Meeting attaqué à Jaxaay : les trois versions du prévenu qui ont semé le doute au tribunal

Présenté comme l’un des participants à l’attaque d’une manifestation politique organisée par le maire de Keur Massar Sud, J. M. Diatta a soutenu n’avoir voulu que secourir une vieille dame. Mais selon L’Observateur, ses différentes déclarations devant les policiers et les magistrats ont fragilisé sa défense.
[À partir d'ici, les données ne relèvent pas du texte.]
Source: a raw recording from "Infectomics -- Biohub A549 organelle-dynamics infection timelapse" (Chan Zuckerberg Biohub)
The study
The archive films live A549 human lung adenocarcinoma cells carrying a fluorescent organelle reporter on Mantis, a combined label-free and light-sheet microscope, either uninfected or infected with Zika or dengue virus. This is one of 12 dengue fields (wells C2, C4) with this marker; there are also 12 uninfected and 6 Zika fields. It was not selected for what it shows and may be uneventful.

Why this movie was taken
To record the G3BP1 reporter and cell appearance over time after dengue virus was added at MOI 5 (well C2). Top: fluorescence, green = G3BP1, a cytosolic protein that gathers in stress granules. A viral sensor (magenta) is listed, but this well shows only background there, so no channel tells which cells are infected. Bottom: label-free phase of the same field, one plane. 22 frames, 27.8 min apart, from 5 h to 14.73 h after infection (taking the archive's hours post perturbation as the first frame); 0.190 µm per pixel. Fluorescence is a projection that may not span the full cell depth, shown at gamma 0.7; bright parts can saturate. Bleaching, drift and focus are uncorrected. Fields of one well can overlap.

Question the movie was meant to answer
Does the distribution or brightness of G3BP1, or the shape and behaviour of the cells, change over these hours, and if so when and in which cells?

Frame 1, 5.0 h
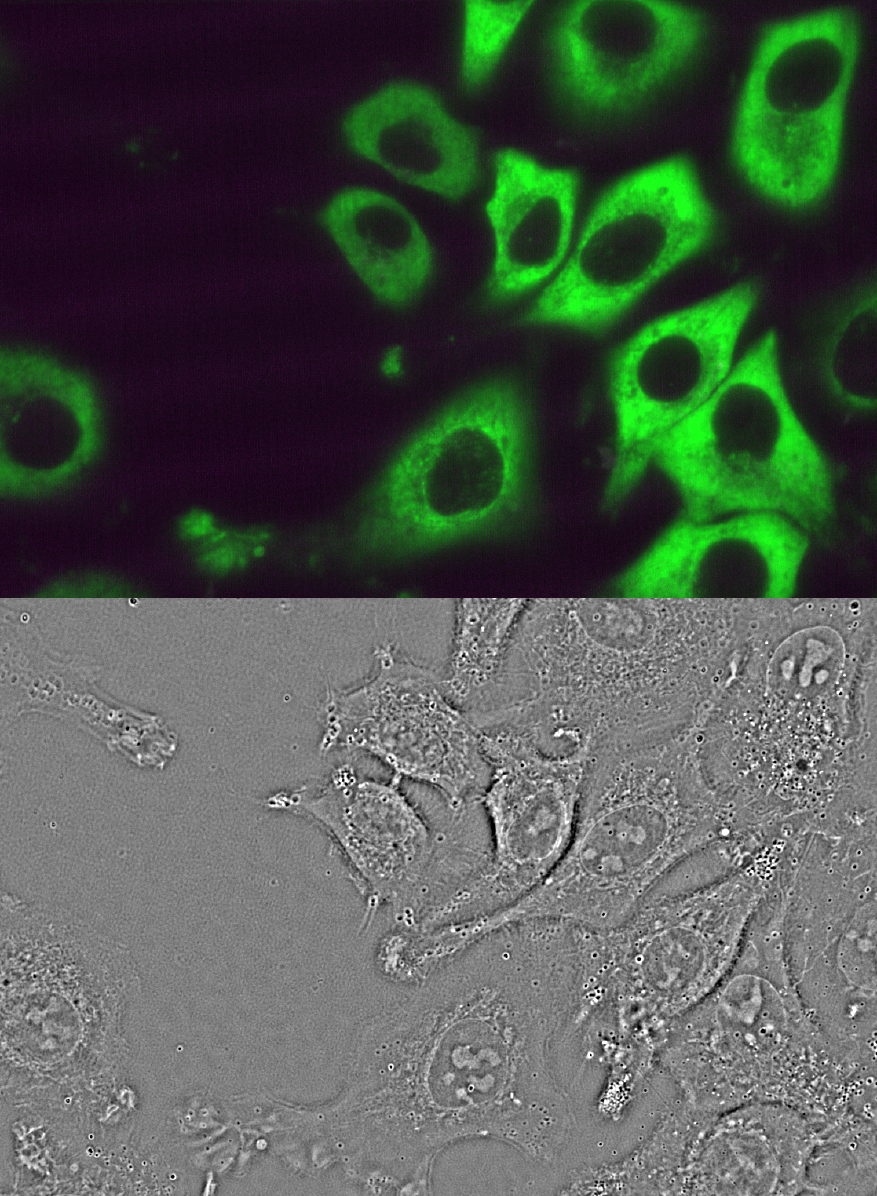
These A549 lung carcinoma cells carry a G3BP1 reporter. G3BP1 is an RNA-binding protein that normally stays dispersed in the cytosol. When stress kinases such as PKR phosphorylate eIF2α, translation stalls, and G3BP1 condenses with the released mRNAs into stress granules. Dengue virus copies its RNA in remodelled ER membranes around the nucleus, and the double-stranded RNA it makes can activate PKR. In other work, however, flaviviruses often suppress granule assembly, and G3BP1 binds dengue RNA, so a diffuse reporter would not rule out infection.

At 5 h the cells look unstressed by this measure. G3BP1 fills the cytoplasm and is largely excluded from the nuclei, with no clear stress granules. Reporter level differs several-fold between neighbours, probably reflecting expression and cell thickness. The large, spread cell at the edge of the open area is the exception in texture: its G3BP1 is mottled and concentrated close to the nucleus. That could be cytosol threading between ER and other organelles in a thin cell, or an early virus-related change; one frame cannot tell. Phase shows adherent cells with intact nuclei, prominent nucleoli, and long processes ending in ruffled or vesicle-rich tips, consistent with motile cells. Which cells are infected is unknown.

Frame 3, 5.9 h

Un jeune homme poursuivi après l’attaque
 
Âgé de 20 ans et domicilié à Jaxaay, J. M. Diatta se trouvait sous mandat de dépôt depuis le 14 juillet.
 
Il était poursuivi pour association de malfaiteurs et tentative de vol sur les chemins publics au préjudice d’une dame identifiée par les initiales N. D. Sow.
 
Le principal témoin de l’affaire, Mouhamed Bilal Diatta, maire de Keur Massar Sud et organisateur de la manifestation politique attaquée, ne s’est pas présenté à l’ouverture du procès.
 
Le prévenu affirme avoir voulu secourir une dame
 
À la barre, J. M. Diatta a nié avoir participé à l’attaque. Il a déclaré s’être rendu à Jaxaay pour visiter sa petite amie, dont le domicile se situait à proximité du lieu de la manifestation.
 
Après s’être mêlé à la foule, il serait parti acheter à manger dans une gargote voisine. À son retour, il aurait entendu des cris et découvert une vieille dame agressée par des jeunes armés.
 
Il soutient être intervenu pour lui porter secours. Les assaillants se seraient alors retournés contre lui et lui auraient lancé des pierres.
 
Des déclarations différentes consignées dans le dossier
 
Cette version n’a pas convaincu le parquet. Le procureur lui a rappelé qu’au commissariat, il aurait tenu des propos différents.
 
Selon le procès-verbal évoqué à l’audience, J. M. Diatta aurait expliqué qu’il était parti acheter un repas lorsqu’il avait aperçu un ami poursuivi par la foule et présenté comme un malfaiteur. Il serait alors intervenu pour faciliter sa fuite.
 
Le prévenu a nié avoir fait une telle déclaration.
 
Le président du tribunal lui a ensuite opposé une troisième version contenue dans le dossier. Dans celle-ci, le jeune homme aurait affirmé être intervenu pour secourir la mère de sa petite amie, récemment opérée, après l’attaque des participants au meeting.
 
Le téléphone caché intrigue les magistrats
 
J. M. Diatta a également reconnu avoir demandé à sa petite amie de dissimuler son téléphone portable dans ses sous-vêtements.
 
Il a expliqué avoir pris cette précaution pour éviter que l’appareil ne soit volé dans la confusion. Cette justification n’a pas dissipé les interrogations des magistrats.
 
Une question est notamment restée en suspens : comment le maire organisateur avait-il pu l’identifier comme l’un des agresseurs s’il s’était uniquement consacré à secourir une victime ?
 
La défense accuse le maire d’avoir joué au policier
 
L’avocat du prévenu a estimé que le dossier reposait davantage sur des soupçons que sur des preuves matérielles.
 
Il a soutenu que les premières investigations évoquaient seulement un éventuel soutien apporté à un individu en fuite. Selon lui, l’exploitation du téléphone de son client n’aurait révélé aucun échange permettant de l’associer aux auteurs de l’attaque.
 
Le conseil a accusé le maire Bilal Diatta de s’être substitué aux enquêteurs en désignant lui-même le jeune homme comme suspect. Il a demandé sa relaxe pure et simple.
 
Relaxé pour association de malfaiteurs, condamné pour tentative de vol
 
Le tribunal n’a pas retenu l’association de malfaiteurs contre J. M. Diatta.
 
Il l’a toutefois déclaré coupable de tentative de vol sur les chemins publics et condamné à trois mois d’emprisonnement assortis du sursis.
 
Cette peine lui a permis d’éviter un retour en prison.